-- Opening Marker --

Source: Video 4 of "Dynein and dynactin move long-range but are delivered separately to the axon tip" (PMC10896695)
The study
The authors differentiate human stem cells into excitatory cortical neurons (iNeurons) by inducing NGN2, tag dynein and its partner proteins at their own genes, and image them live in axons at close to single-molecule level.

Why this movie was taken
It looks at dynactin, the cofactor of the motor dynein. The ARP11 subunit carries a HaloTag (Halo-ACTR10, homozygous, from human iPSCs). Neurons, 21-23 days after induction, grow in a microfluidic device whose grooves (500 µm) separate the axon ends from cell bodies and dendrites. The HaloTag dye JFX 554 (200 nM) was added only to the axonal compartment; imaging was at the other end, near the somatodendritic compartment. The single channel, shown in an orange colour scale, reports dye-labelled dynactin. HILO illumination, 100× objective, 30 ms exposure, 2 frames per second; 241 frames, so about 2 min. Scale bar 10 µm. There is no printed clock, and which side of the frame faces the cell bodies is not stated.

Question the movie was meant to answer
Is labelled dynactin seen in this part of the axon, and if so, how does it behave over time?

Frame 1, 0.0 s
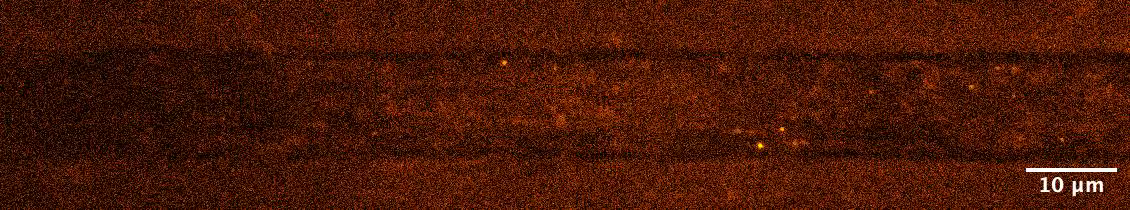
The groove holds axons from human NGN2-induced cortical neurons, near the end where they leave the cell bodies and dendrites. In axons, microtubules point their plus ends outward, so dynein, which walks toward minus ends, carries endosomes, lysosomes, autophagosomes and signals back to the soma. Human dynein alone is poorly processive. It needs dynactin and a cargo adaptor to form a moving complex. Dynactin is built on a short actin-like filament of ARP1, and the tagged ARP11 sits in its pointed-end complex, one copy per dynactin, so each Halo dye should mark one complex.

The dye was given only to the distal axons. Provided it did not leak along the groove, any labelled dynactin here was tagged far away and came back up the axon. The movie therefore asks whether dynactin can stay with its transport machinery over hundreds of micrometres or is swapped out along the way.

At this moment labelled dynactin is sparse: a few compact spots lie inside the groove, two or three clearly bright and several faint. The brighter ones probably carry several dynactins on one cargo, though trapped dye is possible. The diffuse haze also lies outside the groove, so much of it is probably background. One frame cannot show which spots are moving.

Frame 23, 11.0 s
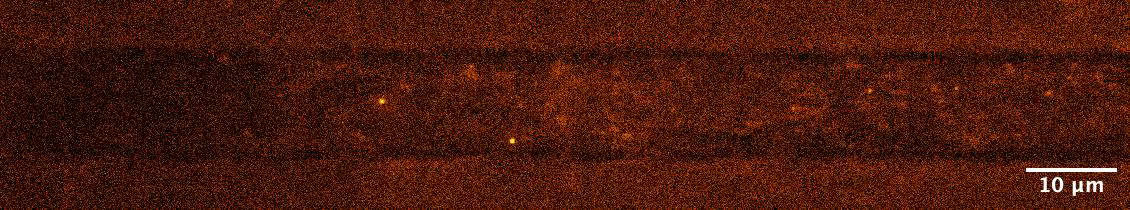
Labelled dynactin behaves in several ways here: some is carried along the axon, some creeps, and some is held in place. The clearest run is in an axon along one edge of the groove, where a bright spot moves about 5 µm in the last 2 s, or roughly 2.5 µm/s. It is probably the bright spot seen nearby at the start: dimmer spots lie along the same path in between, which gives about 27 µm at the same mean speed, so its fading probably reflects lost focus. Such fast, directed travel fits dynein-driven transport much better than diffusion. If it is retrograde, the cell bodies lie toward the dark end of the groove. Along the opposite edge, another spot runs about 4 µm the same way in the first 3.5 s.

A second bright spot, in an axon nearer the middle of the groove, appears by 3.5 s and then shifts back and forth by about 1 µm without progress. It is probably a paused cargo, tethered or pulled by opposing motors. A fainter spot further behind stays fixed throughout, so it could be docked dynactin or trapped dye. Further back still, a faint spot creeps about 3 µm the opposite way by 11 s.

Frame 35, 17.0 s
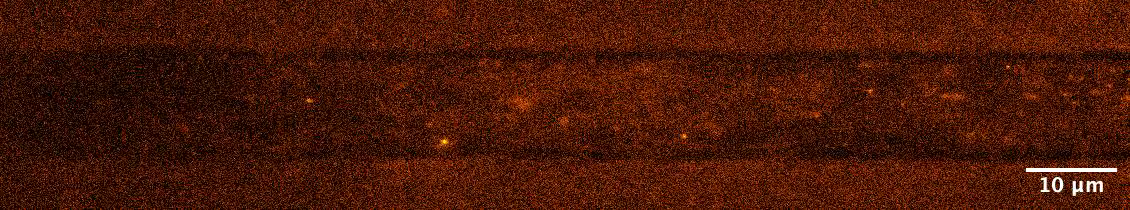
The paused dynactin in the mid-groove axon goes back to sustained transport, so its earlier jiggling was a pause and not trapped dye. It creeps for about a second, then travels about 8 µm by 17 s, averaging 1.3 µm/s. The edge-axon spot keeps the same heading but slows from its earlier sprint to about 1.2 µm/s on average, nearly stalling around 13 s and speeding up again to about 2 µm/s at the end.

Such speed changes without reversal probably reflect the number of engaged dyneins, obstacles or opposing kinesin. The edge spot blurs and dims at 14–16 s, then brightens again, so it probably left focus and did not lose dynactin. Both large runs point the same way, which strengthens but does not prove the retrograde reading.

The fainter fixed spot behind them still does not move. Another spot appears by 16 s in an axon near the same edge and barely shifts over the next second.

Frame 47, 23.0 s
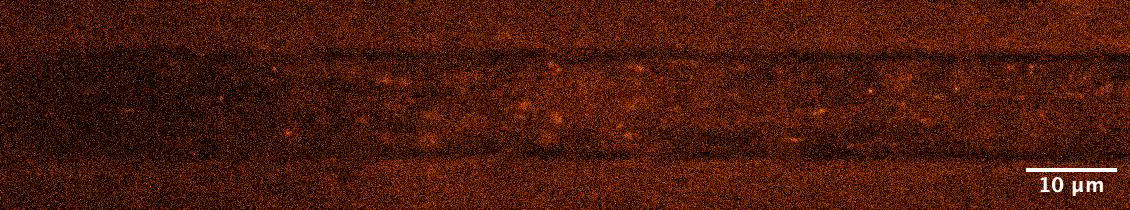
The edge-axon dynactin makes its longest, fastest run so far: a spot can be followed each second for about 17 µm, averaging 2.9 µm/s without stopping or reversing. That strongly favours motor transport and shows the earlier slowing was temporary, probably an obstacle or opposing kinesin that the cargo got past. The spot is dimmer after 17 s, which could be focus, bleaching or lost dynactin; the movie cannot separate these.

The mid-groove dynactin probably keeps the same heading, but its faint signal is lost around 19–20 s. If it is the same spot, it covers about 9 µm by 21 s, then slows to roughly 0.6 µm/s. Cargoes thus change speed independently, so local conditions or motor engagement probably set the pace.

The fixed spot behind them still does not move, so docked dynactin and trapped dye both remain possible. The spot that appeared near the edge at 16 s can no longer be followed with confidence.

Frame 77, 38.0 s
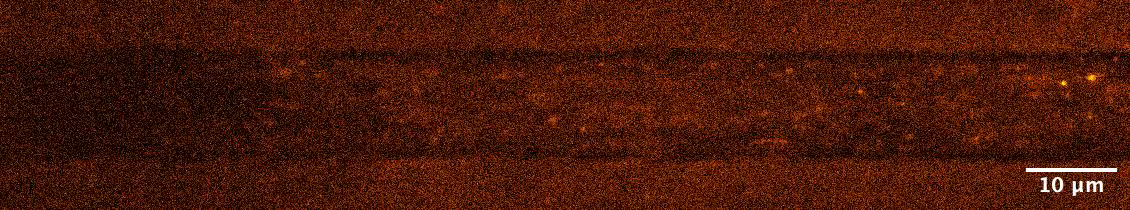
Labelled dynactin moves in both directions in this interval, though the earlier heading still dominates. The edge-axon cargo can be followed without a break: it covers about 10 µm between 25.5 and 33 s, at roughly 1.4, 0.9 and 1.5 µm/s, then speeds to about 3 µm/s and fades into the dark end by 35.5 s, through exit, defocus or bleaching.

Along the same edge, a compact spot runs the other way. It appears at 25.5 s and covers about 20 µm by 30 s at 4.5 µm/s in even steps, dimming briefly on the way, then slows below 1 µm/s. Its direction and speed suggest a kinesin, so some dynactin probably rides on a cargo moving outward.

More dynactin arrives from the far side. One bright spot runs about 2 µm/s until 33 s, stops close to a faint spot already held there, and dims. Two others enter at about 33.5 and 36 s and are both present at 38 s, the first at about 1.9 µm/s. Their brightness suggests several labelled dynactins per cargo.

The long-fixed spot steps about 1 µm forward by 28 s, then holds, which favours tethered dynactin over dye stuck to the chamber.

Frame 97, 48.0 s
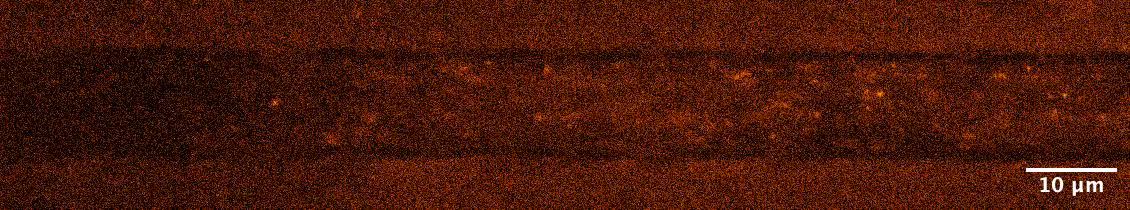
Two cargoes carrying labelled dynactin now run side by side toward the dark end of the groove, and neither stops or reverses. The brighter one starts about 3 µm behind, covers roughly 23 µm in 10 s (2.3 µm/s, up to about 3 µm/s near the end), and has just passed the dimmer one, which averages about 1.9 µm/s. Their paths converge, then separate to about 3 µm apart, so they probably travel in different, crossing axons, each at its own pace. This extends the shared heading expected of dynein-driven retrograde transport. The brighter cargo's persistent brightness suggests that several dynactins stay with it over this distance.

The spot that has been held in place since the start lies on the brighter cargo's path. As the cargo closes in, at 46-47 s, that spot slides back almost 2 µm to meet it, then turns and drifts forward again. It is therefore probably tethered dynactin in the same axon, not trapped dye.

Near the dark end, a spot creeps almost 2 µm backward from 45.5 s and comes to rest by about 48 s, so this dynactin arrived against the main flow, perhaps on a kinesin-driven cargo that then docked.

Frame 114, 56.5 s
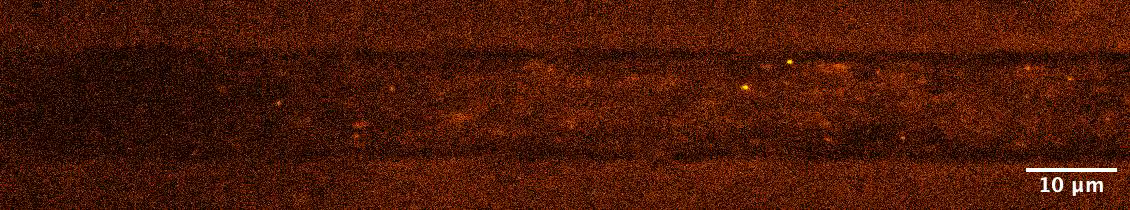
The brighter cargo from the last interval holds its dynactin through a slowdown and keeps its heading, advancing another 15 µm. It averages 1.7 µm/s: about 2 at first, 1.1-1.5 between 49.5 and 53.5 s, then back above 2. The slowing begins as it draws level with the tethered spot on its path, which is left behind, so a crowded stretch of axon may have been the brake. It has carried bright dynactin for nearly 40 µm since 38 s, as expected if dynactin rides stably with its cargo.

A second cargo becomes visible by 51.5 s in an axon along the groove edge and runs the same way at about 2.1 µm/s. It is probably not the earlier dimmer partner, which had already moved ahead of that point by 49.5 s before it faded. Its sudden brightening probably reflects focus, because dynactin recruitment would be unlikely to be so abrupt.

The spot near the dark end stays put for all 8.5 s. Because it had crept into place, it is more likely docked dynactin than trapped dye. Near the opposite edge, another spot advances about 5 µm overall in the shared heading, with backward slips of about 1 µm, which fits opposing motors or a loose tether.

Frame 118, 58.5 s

-- Closing Marker --

PROBLEM → What you write out is the stretch of entries from the line containing "The fixed spot" to the line containing "Frame 97, 48.0 s", word for word, with both end lines and no pictures.

SOLUTION FOR THIS TASK →
The fixed spot behind them still does not move, so docked dynactin and trapped dye both remain possible. The spot that appeared near the edge at 16 s can no longer be followed with confidence.

Frame 77, 38.0 s
Labelled dynactin moves in both directions in this interval, though the earlier heading still dominates. The edge-axon cargo can be followed without a break: it covers about 10 µm between 25.5 and 33 s, at roughly 1.4, 0.9 and 1.5 µm/s, then speeds to about 3 µm/s and fades into the dark end by 35.5 s, through exit, defocus or bleaching.

Along the same edge, a compact spot runs the other way. It appears at 25.5 s and covers about 20 µm by 30 s at 4.5 µm/s in even steps, dimming briefly on the way, then slows below 1 µm/s. Its direction and speed suggest a kinesin, so some dynactin probably rides on a cargo moving outward.

More dynactin arrives from the far side. One bright spot runs about 2 µm/s until 33 s, stops close to a faint spot already held there, and dims. Two others enter at about 33.5 and 36 s and are both present at 38 s, the first at about 1.9 µm/s. Their brightness suggests several labelled dynactins per cargo.

The long-fixed spot steps about 1 µm forward by 28 s, then holds, which favours tethered dynactin over dye stuck to the chamber.

Frame 97, 48.0 s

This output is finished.